Sia detto subito: dalla normalità siamo guariti tutti quanti per tempo. Siamo tutti unici ed eccezionali, nessun paradigma standard giustifica una vita.

Ciò però non deve tramutarsi in una forma di individualismo, in ambito educativo. Quando per esempio accade qualcosa, magari uno screzio, una difficoltà di rapporto, l’insegnante-educatore (in verità, dovrebbe valere anche per il genitore) in quel contesto si interessa di tutte le persone coinvolte, pur riconoscendo la specificità di ciascuna.

L’attenzione spesso esasperata delle famiglie, invece, finisce per imporre un eccesso di azione.
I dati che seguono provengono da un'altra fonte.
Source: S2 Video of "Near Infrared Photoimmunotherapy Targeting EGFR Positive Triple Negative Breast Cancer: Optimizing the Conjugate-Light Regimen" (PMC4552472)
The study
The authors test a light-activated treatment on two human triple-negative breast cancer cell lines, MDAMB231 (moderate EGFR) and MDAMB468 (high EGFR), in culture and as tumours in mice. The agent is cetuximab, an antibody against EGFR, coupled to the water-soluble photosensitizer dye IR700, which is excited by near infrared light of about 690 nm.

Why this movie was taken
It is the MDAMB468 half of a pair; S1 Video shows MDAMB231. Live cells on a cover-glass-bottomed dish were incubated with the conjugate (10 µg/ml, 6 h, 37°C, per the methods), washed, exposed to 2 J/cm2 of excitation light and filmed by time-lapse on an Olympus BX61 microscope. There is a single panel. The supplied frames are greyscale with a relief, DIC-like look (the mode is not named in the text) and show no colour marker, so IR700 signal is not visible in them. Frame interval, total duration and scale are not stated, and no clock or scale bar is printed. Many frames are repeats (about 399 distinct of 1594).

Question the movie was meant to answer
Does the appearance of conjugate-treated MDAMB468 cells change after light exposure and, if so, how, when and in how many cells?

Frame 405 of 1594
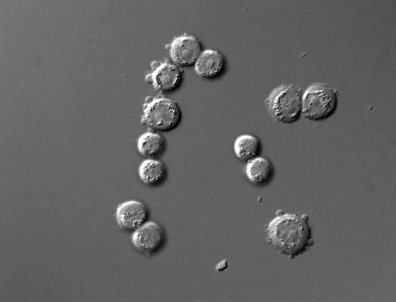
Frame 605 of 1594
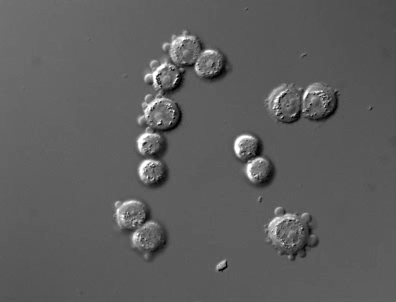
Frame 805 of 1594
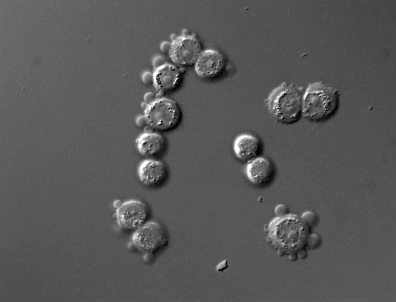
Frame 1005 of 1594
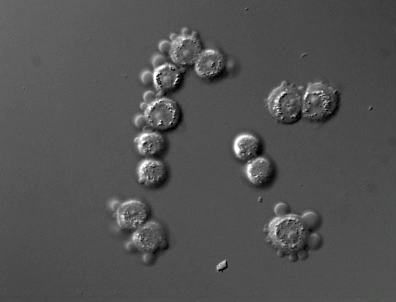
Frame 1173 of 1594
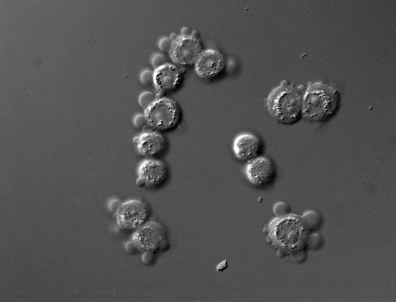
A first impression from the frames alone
Neighbouring blebs become one larger sphere in sudden steps after long stability. On the large chain cell two blebs are separate at frame 1092 and one broad sphere by 1138. On the third cell two large blebs at 1320 are one much broader sphere at 1365. The blebs persist for hundreds of frames and switch within a few exposures, which suggests a threshold event such as peeling of the anchored strip between their necks, with no membrane fusion needed. Fused blebs have been reported in this line after this therapy, but the stepwise timing on at least four cells deserves measurement. One bleb draining into another through the cell body is an alternative.

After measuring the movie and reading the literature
Dying cells' surface bubbles merge in sudden steps
In one movie of breast cancer cells after light-activated antibody treatment, six pairs of surface bubbles on four of 13 cells became one larger bubble within a few exposures after sitting side by side while slowly growing; why they join is not visible.

MDAMB468 cells carrying the cetuximab-dye conjugate swell and bleb after light. Do neighbouring blebs truly become one, suddenly, and does that reveal membrane peeling? The first is yes in this movie; the second cannot be told from it, because membrane, cortex and linkers are invisible in these greyscale frames.

Six pairs joined, on four of 13 cells; three joins are sharp and three less clear. On the third chain cell two blebs stand apart through frame 1357. At 1360 they share one bilobed outline, at 1363 the waist has flattened, and by 1369 there is one round dome. On a ray through the notch the edge appears at 24.5 px and reaches 29-30 px within about three kept frames. The large chain cell does the same between 1102 and 1111; the top cell changes between 1273 and 1276 with no intermediate caught. An unguided detector ranked these among its strongest events, though it also flagged enlargement and defocus. Field-wide jumps do not coincide with the sharp joins. 'Long stability' means persistence with slow growth.

Draining fits the sharp cases poorly, since both lobes are present in the first joined outline or the product lies between its parents. Release of the anchored strip between the feet remains favoured at about 60%. Side-wall fusion is not excluded: a test for a pocket beneath the bridge did not discriminate, because the dark zone there persists once the bleb is clearly single.

In two joins that could be fitted, sphere models give a volume gain of 1.4-2.0 fold with area nearly unchanged. Sham times without a join gave 0.78-1.25, but a focus jump alone gave 1.23-1.68. The gain is therefore only a lead, not a result.

The MDAMB231 movie has a few small blebs and no join seen, so it neither repeats nor controls the effect.

The source text reports swelling, blebs and vesicle rupture, and no passage found describes joining. Fig 1C shows large end-point spheres in another field. A later study already states that MDA-MB468 blebs after this therapy 'locally fused into a single large bleb', and single-bleb growth by adhesion rupture has been modelled. What is left as new is detail: abrupt timing of individual joins, long separate persistence and the bilobed intermediate. Fast 3D imaging of membrane and cortex would decide the mechanism and the volume question.

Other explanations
1. Side-wall contact and membrane fusion: predicts bridge at the side walls with a pocket beneath. Not excluded; the pocket test is uninformative. About 27%.
2. Draining of one bleb into the other through the cell body: predicts one shrinking in place. Both lobes are present in the first joined outline of A and B, and C's product lies between its parents. About 7% for A-C; open for 664-667.
3. Focus change or overlap in projection: no field jump at A-C and the joined outline lasts. About 5% for joining itself, but a serious rival for the volume gain, since refocusing alone gave 1.23-1.68.
4. Recording gap or codec artefact: no coinciding global jump, and A and B show intermediate shapes. About 1%.

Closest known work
Nearest: PMC5732807 (opened), same therapy and same line, 3D quantitative phase microscopy: MDA-MB468 blebs 'expanded rapidly and locally fused into a single large bleb'; blebs 'enlarged, coalesced and then ruptured'; 3T3/Her blebs 'accreted into larger blebs'. Same: the joining. Left as new: join-by-join timing, persistence before the join, the bilobed intermediate; a volume gain remains only a possibility.
PMC5709380 (opened by passages): model of single-bleb growth by successive membrane-cortex rupture, with a critical weakened size. Same: the inferred mechanism. Different: no joining in the passages returned.
PMC5354669 (opened by passages): water influx and swelling after this therapy; no joining in the passages returned.
PMC8293990, PMC3758302, PMC13184561 (opened by passages): no bleb joining in the passages returned.

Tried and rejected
Ridge-position circle fits were unstable, with failures on small blebs; half-maximum fits were used. Event C was dropped from the volume estimate for poor fits. A's upper bleb fitted at 6.6-7.6 px by window; 8 px was tried as a limit. Volume gain as a finding was demoted after the focus-jump control. Absence of a visible pocket, first taken as support for peeling, was withdrawn because the intensity test does not discriminate. Detector hits at 526, 715, 904, 970, 1060 and 1528 were inspected and not counted. Seconds and micrometres were not attempted: no clock or scale. Literature search covered open PubMed Central titles and abstracts only.

La percezione di un ideale confine della normalità, inteso come vigile buon senso intorno alle situazioni educative, si sta pericolosamente, vertiginosamente abbassando.

A ogni minimo problema, il genitore si espone richiedendo un pronto intervento del docente. E non c’è bisogno della recente cronaca che parla di insegnanti sfregiati, malmenati, insultati, delegittimati in tutti i modi, per ricordare quanto alte siano le pretese di giustizia delle famiglie – in un’ottica appunto individualista, ovvero da lex talionis.
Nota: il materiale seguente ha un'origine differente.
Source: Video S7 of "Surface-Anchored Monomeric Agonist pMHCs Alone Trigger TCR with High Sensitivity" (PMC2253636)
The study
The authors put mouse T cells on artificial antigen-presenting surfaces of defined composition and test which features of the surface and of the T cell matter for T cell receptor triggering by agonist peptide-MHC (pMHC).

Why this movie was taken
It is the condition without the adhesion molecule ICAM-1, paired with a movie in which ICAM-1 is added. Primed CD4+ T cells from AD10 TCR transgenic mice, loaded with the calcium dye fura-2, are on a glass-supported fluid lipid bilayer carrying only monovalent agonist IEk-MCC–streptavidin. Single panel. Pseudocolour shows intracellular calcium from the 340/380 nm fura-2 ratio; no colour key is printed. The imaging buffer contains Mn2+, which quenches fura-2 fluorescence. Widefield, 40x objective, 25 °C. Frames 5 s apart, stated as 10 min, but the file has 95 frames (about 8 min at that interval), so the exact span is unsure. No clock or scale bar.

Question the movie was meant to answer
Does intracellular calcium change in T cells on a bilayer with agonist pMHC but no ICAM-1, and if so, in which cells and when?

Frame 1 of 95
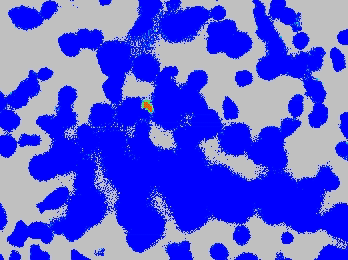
These are primed CD4+ T cells whose AD10 receptor recognises the MCC peptide on IEk, settled over a fluid bilayer that offers this agonist one molecule at a time and nothing for the integrin LFA-1 to hold. From other work, receptor engagement lets Lck phosphorylate the TCR–CD3 chains, which recruit ZAP-70. PLCγ1 then makes IP3, the ER releases calcium, and store depletion opens plasma-membrane Orai channels. Fura-2 reports the resulting rise as a higher 340/380 ratio. ICAM-1 normally helps by holding the membranes close and widening the contact, so the test is whether mobile, monovalent pMHC can trigger without that help.

At this moment nearly every T cell, single or packed into the large clusters, sits at one uniform level, presumably the low end of the scale and resting calcium. That uniformity shows no widespread signalling yet, though it cannot show whether receptors are already bound. The one exception is a spot of different, probably higher, ratio wedged between clustered cells. It covers about half the area of a typical single cell, so it may be a small or damaged cell, a fragment or part of a responding one. Manganese entering through open channels would dim fura-2 at both wavelengths, so cells that fade later could also be informative.

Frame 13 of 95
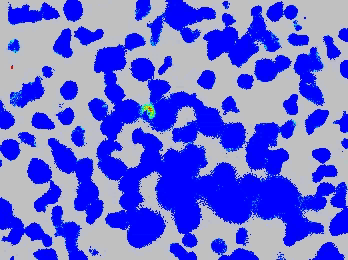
Over roughly the first minute, the T cells keep their calcium at the low level, so mobile, monovalent agonist has not visibly triggered a sustained rise without ICAM-1. Such rises usually start within tens of seconds to a few minutes of contact in other T cell experiments, so this is still early.

The merged masses progressively resolve into separate cells, and a few cells appear where the bilayer was bare, which suggests that cells are still settling into the contact plane. Loss of out-of-focus dye, or manganese quenching that shrinks the area above threshold, could produce the same separation. I therefore would not read it as active crawling or as channel opening. Faint raised flecks on some cells' edges are probably noise in dim signal.

The one high-ratio spot persists, but it loosens into a partial ring with a lower overall ratio, without spreading to its neighbours. That fits a damaged or dying cell better than a typical calcium response, though a small responding cell remains possible.

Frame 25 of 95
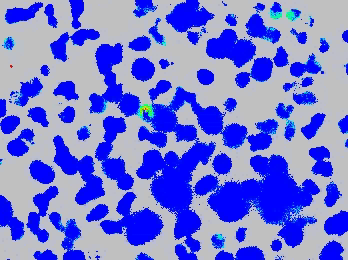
At about two minutes, the first cells that began at resting level show what may be a calcium rise. Two neighbouring T cells of ordinary size near the upper edge climb to an intermediate ratio, one about 10 to 15 seconds before the other, but each is raised over only part of its area. If real, this could be Orai entry after TCR engagement without ICAM-1. It is modest, though: T cells in the paired ICAM-1 movie often switch over most of the cell, to the top of the scale, within about five seconds.

Both cells also shrink in visible area as their ratio rises. Manganese entering with calcium would do that, and responders in the ICAM-1 movie shrink too, yet dim dye makes the ratio unreliable, so the rise needs to persist. Weaker, patchy elevation in several other small or fading cells has the same ambiguity.

Most T cells remain low. The clusters keep breaking into individual cells, some changing outline and position within tens of seconds, so cell movement probably contributes alongside lost out-of-focus signal. Some large round cells barely change size, which argues against a uniform loss of dye. The original high-ratio ring persists without recruiting its neighbours.

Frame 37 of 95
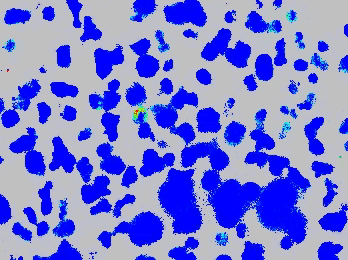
Three minutes in, the T cells still show no spreading calcium response. The two candidate responders near the upper edge did not hold their rise. The first to rise kept climbing on one half of the cell until about 2 min 25 s, then fell over the next 20 seconds to a weak, speckled signal; in its later neighbour the elevated part was lost within about half a minute, leaving a smaller low-ratio remnant. This weakens my reading of them as sustained TCR-driven Orai entry. A brief store-release transient remains possible, especially in the first, but calcium should spread through a cell this small within seconds, so a lasting one-sided rise fits two overlapping cells or dim dye with an unstable ratio at least as well.

Other faintly raised cells, mostly small and on the side nearest that pair, stay patchy as their visible area breaks up. Manganese leak, bleaching or poor dye loading could cause this without signalling.

Most cells keep resting calcium while bending, elongating and separating from neighbours, so they look alive and motile, if probably only loosely held without LFA-1 binding. The long-lived high-ratio ring fluctuates in strength, still without recruiting neighbours.

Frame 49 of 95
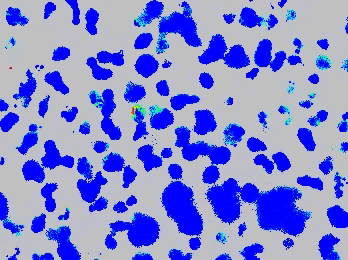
At four minutes, most T cells still hold resting calcium, so contact with mobile monovalent agonist alone is not producing a population-wide response. Cells keep bending, separating and leaving the edges of the large clusters, which again suggests they are alive and only loosely held.

Intermediate ratios now persist in a few cells or parts of cells. A small cell tucked between the long-lived high-ratio ring and a round resting neighbour rises over about 20 seconds and stays patchily raised, and another small cell on the ring's other side gains a raised patch. A further one, near the right edge, changes from an irregular patch to a rounder, weakly raised cell of much the same area, so shrinkage does not explain its ratio. Weak TCR-driven entry is possible in these, but their speckle fits dim dye too.

The raised rims on the same side of many cells, about 20 seconds ago, last a single frame in which the whole field also jumps and then returns. They are therefore a 340/380 misalignment rather than a synchronous calcium pulse, and the ring's own flare in that frame is the same effect. The ring still recruits no obvious spreading response.

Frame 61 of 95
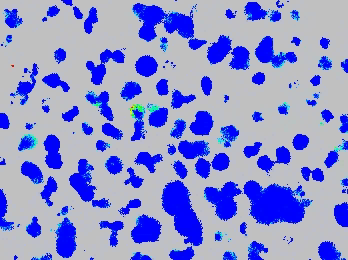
At five minutes, most T cells still hold resting calcium, well past the delay within which agonist usually triggers T cells in other experiments; in the paired ICAM-1 movie the cells that switch mostly do so within about two minutes of appearing. TCR signalling here is therefore probably too weak, or contact too limited, to open Orai channels across the population, though receptor binding itself is not visible.

The right-edge cell I thought might be responding has shrunk and slipped back toward low ratio, which weakens that case. The small cell beside the ring remains patchily raised but does not climb further. One new candidate, an elongated resting cell near the left edge, becomes raised along one side only in the last few seconds, so it needs to persist. The ring's highest-ratio signal strengthened for about half a minute and then sank back, so its present weakness is a fluctuation rather than a trend.

Motility continues without calcium elevation: cells in the central chain part and round up, a low cluster opens into lobes, and several elongated cells become compact. This fits living cells with little adhesion to the bilayer, and shows that shape change here does not require a visible calcium rise.

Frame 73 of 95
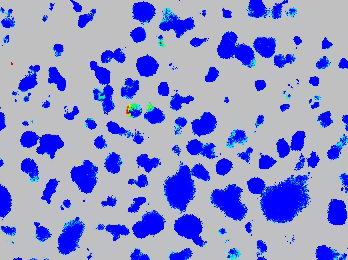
At six minutes, the T cell population still holds resting calcium, and the latest candidate has failed. The left-edge cell that was raised along one side returned to low ratio within about ten seconds as it rounded up, and it has stayed there. A moving cell imaged at 340 and 380 nm in succession would give that one-sided flash more readily than Orai entry would. The elongated cell just below it keeps a speckled, raised tail throughout this minute, but only where its signal is breaking up, so dim dye explains it at least as well.

The ring flickers, gaining and losing its highest ratio from one frame to the next along its outer edge. The small cell beside it shrinks to a brighter-ratio patch over its resting neighbour. This looks more like failing, dye-poor cells than TCR triggering, though a local response is not excluded.

Cell contacts keep rearranging at low calcium: the long lower cluster splits in two, the topmost cluster releases round cells, and the three-lobed group draws together. The cells therefore seem able to move and to hold one another, while agonist pMHC without ICAM-1 probably gives them too little sustained contact to signal.

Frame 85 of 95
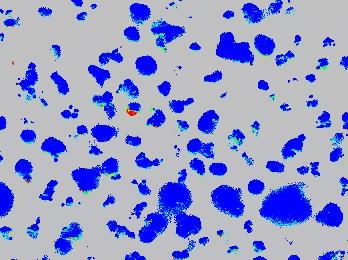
At seven minutes, the T cell population still holds resting calcium, so mobile agonist without ICAM-1 has not produced even a delayed wave of Orai entry. The raised patch beside the ring shrinks steadily to a trace, ending as fading dye rather than a climbing TCR response.

Many cells gain a raised rim on the same lower side in this frame alone, and the ring's highest ratio moves to that side too. A 340/380 offset explains this better than a synchronous pulse, so I would now put part of the ring's earlier fluctuation down to the same effect. The ring remains genuinely unusual.

Cells keep rearranging while calcium stays low. The pear-shaped central cluster rounds up, its upper lobe draws away, and its lower edge meets two neighbouring groups; an elongated lower-left group divides into two lobes; and two cells on the right join. Cell–cell contact evidently continues without raising calcium, probably through adhesion between T cells that the bilayer lacks.

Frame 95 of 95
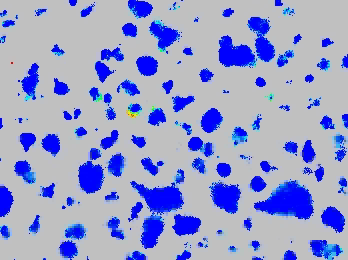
By the end, nearly eight minutes in, the T cells remain at resting calcium as a population, so mobile monovalent agonist without ICAM-1 has evoked no convincing sustained response. A few cells stay weakly raised, including a small cell near the ring whose raised patch has come and gone since before the four-minute mark without spreading through it, which fits dim dye better than triggering. The movie cannot say whether receptors bound pMHC, or show that these cells could respond. In the paired ICAM-1 movie, many AD10 cells do climb to the top of the scale, so the readout can report triggering.

The raised rims vanish by the next frame, supporting misalignment. The ring dips then too, but regains its highest ratio within seconds and stays brightest on the same side, so the offset explains only part of its pattern.

Cells keep remodelling: a small neighbour joins the central cluster as an arm while the groups below detach, the largest cluster draws out a point, and the pair that joined on the right separates. Motility and T cell–T cell contact thus persist without a calcium rise, probably because contact with the bilayer stays too limited for effective triggering.

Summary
AD10 T cells should read IEk-MCC through their receptor, then Lck, ZAP-70 and PLCγ1, whose IP3 empties ER stores and opens Orai channels (known from other work). Fura-2 tests that last step. Here, mobile monovalent agonist without ICAM-1 left the population at a low ratio, presumably resting calcium, from the start to about 7 min 50 s. One high-ratio spot was present at the outset and became a flickering ring the size of a small cell, more like a damaged or dead cell than a triggered one. Two neighbouring cells rose modestly, each over only part of its area, just before 2 min; both had fallen back by about 2 min 45 s. Later candidates, at about 4 to 5 min, stayed patchy, faded or reversed. Meanwhile the merged masses resolved into separate cells, which bent, rounded, parted and rejoined. The cells therefore looked alive and motile but apparently untriggered, probably because contact with the bilayer was too limited. Receptor binding and contact area were not visible.

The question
No convincing, sustained calcium rise occurs in the population; most cells look as low at 4, 6 and nearly 8 min (frames 49, 73, 95) as at the start (frame 1). Exceptions are few: the ring, already raised in frame 1; the pair near the upper edge around 2 min (frames 22 to 34); and small, patchy cells afterwards. None recruits neighbours or climbs to a lasting whole-cell response. In the paired ICAM-1 movie, by contrast, many cells switch to near the top of the scale, often within about five seconds and mostly within two minutes of appearing: 45 of 76 tracks spend at least three frames above half scale (some already raised when first seen), against none of 123 here by the same measure. Together the two movies support a need for ICAM-1. The answer is clear for the population but only partial for individual cells, because dim dye, manganese quenching and 340/380 misalignment (frames 45 and 85) could hide or mimic weak signals.

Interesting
1. T cells keep joining, parting and changing shape at low calcium; the largest cluster has drawn out a point by frame 95. T cells on the study's antigen-free bilayer do the same, so agonist is not needed for it. They may adhere through their own LFA-1, which manganese activates, and ICAM-1, as activated T cells do in tumours (PMC6143661). I am confident of the rearrangement, not the mechanism. Blocking anti-LFA-1 antibody, with brightfield imaging, would test it.

2. Visible cell area falls from about 55% to 22% of the field, and unevenly: many small cells become fragments while some round cells and clusters persist. The authors attribute gradual fura-2 loss in the paired movie to manganese, and cells in the antigen-free movie, whose caption mentions no manganese, keep their area throughout, which argues against simple bleaching. Slow manganese entry could reveal channel activity too weak to raise the ratio, but ordinary leak, detachment or departing out-of-focus signal are equally possible. Confidence in that reading is low. Fura-2 excited near 360 nm, with and without manganese, agonist or an Orai blocker, would separate these.

3. The ring keeps a high ratio at its edge for nearly 8 min beside resting neighbours. It probably marks a dead or damaged cell, as the authors state for continuously high cells in the paired movie, though misalignment shapes part of its pattern; fairly confident. Propidium iodide, annexin V and registered raw 340 and 380 images would test this.

Qui le differenze generazionali si avvertono clamorosamente. Io dunque appartengo a quella fascia di persone che è cresciuto con frasi del genere: “Se la maestra ti ha dato una nota, io prima rincaro la dose, poi ti chiedo spiegazioni”; “Cerca di non litigare mai con nessuno, ma se hai problemi con qualche compagno, arrangiati, non chiedere a me di andarmi a confrontare con gli altri genitori sulle tue cavolate”; “Non alzare mai le mani su nessuno, ma se cominciano gli altri con te, vedi di essere tu quello che le abbassa per ultimo”.

Precetti del genere possono sembrare particolarmente duri, ma non stavano solo a significare che ciascuno ha la sua vita e che è bene tenere anche una certa linea di separazione; alla lunga, dietro a questa consegna di responsabilità, si leggeva anche il segno di fiducia nel fatto che ce la si poteva cavare.

Oggi invece basta qualche minima presa in giro, qualche spintarella, qualche litigio intorno alla palla, perché genitori e psicologi arrivino a chiedere interventi, perché il ragazzo risulta sottoposto a pressioni psicologiche eccessive. È la deriva maternalistica della nostra cultura, senza più padri. Il risultato è la fragilità psicologica estrema dei preadolescenti, che poi si tramuta nell’apatia, nella mancanza di rapporto e lotta durante l’adolescenza.

Non ricordo più in quale libro di psicologia ho letto questa storia. Agli inizi della propria carriera da psicologo, l’autore del libro ricordava di un problema piuttosto serio con un paziente che non riusciva a risolvere. Decise di affidarsi all’aiuto del proprio maestro. “Ho un problema…”, e gli spiegò per filo e per segno la faccenda. Il collega più esperto, dopo averlo ascoltato attentamente, sentenziò: “È proprio vero, hai un problema”, e piantò lì l’amico. Il quale, ovviamente, rimase interdetto e risentito dell’episodio, per molto tempo, ma alla fine si trovò ad ammettere che l’inizio della soluzione del problema era partita da lì, da quel riconoscimento, da quella consegna alla normalità dell’eccezionalità di ogni caso.